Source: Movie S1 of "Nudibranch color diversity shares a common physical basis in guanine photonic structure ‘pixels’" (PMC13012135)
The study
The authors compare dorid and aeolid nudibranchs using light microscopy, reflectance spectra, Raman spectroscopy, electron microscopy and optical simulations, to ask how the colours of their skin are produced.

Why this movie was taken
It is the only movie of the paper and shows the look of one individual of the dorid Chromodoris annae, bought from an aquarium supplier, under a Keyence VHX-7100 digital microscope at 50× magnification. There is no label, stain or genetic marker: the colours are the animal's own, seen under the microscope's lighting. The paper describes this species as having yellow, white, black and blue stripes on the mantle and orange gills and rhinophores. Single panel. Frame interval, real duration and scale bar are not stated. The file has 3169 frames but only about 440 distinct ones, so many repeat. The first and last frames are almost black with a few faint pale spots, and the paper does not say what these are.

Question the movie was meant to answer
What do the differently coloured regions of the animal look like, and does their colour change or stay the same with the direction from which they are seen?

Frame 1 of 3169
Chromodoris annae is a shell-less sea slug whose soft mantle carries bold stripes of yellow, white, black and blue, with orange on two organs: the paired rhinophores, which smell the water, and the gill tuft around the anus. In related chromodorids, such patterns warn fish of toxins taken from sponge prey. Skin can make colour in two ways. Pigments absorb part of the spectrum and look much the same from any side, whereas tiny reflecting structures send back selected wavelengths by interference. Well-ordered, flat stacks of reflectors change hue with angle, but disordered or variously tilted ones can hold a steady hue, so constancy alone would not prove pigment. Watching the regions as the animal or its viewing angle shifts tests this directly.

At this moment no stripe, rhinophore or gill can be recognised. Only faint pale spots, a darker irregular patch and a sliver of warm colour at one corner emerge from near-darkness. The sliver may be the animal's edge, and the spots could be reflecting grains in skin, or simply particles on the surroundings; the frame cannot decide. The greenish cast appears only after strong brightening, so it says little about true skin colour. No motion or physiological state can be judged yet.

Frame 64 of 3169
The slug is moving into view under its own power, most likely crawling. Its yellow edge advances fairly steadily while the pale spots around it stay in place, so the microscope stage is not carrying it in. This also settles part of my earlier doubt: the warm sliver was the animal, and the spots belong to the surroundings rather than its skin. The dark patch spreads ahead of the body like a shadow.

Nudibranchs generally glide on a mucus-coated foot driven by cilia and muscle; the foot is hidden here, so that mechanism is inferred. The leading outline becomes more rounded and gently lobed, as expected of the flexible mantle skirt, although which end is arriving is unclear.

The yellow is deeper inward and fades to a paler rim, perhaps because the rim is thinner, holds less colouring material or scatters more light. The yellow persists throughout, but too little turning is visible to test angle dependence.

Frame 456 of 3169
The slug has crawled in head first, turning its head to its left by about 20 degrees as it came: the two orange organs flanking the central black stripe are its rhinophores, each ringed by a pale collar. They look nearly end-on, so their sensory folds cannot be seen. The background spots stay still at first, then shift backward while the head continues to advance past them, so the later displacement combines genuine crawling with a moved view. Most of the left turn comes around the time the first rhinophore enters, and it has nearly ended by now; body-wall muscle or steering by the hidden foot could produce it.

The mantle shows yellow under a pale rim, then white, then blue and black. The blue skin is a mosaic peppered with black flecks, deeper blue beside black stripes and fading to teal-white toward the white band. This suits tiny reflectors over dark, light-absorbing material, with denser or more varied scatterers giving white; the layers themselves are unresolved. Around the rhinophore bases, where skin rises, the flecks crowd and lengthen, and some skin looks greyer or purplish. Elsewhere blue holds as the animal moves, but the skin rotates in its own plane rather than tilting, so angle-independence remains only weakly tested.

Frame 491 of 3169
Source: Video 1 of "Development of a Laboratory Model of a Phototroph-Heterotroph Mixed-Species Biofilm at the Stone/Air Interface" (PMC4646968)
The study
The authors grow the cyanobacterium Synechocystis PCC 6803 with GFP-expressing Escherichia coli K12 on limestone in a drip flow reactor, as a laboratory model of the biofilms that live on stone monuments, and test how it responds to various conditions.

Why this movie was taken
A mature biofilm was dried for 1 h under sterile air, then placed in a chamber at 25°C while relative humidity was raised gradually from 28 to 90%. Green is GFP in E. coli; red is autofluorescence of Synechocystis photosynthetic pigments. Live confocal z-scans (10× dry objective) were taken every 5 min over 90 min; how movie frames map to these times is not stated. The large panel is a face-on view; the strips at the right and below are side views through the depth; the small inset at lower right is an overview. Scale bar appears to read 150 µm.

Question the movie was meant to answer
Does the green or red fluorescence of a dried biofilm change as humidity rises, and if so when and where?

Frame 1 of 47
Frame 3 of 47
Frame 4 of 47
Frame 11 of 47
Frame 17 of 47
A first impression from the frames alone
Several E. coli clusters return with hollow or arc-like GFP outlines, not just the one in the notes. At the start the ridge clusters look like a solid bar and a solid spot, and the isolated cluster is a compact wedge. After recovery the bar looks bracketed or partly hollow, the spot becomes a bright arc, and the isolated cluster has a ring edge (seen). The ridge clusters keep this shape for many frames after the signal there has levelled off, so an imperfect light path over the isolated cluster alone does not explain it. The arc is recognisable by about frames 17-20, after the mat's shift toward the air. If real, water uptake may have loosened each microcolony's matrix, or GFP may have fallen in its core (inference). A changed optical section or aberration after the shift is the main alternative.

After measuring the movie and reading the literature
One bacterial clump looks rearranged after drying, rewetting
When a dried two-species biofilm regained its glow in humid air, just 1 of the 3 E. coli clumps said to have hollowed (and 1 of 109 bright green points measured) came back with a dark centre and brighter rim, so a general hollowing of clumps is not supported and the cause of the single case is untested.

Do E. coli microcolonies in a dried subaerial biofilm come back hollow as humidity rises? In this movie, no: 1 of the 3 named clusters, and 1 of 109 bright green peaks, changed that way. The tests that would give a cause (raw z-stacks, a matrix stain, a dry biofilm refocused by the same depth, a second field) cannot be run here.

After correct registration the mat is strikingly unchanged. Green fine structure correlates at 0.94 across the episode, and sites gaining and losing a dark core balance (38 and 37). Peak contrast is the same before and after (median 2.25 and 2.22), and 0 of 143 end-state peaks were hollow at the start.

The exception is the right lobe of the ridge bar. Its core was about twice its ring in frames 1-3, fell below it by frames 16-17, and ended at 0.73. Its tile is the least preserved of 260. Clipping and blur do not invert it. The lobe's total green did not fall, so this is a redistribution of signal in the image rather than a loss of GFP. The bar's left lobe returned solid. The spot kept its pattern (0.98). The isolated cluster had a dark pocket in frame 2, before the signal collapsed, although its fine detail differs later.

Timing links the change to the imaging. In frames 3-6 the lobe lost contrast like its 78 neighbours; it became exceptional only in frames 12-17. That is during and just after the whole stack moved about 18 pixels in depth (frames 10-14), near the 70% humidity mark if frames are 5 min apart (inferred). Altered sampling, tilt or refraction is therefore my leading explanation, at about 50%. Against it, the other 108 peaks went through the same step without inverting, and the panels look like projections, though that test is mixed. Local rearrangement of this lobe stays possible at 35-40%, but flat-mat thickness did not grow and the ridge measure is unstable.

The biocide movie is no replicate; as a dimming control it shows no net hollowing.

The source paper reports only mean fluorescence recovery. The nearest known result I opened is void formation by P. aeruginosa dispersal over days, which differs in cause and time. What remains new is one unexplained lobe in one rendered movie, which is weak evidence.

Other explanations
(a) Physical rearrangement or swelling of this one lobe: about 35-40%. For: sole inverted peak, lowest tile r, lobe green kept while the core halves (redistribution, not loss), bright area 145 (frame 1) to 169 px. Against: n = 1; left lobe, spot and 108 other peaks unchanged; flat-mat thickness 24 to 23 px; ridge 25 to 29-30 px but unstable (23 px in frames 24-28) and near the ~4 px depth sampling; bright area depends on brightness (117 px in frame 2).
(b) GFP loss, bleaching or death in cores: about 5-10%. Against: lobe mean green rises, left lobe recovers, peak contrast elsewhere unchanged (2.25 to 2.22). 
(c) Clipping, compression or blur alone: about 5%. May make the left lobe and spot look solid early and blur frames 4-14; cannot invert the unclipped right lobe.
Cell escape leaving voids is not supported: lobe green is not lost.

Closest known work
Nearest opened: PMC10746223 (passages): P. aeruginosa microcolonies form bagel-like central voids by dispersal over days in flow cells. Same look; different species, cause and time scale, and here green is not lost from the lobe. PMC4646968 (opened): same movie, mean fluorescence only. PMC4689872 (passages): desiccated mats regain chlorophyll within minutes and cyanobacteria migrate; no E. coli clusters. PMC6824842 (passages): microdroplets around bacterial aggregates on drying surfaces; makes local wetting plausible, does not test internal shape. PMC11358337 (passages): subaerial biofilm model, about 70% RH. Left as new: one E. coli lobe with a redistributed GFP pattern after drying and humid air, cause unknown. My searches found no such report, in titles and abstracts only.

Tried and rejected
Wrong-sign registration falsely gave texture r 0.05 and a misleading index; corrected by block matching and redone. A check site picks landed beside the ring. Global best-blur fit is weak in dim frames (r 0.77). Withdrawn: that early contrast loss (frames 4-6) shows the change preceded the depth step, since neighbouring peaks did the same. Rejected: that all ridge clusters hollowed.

▶ [Task instructions]:
Note how many lines in the listing above hold the string "Synechocystis", then give only that figure.

▶ [Exercise answer]:
2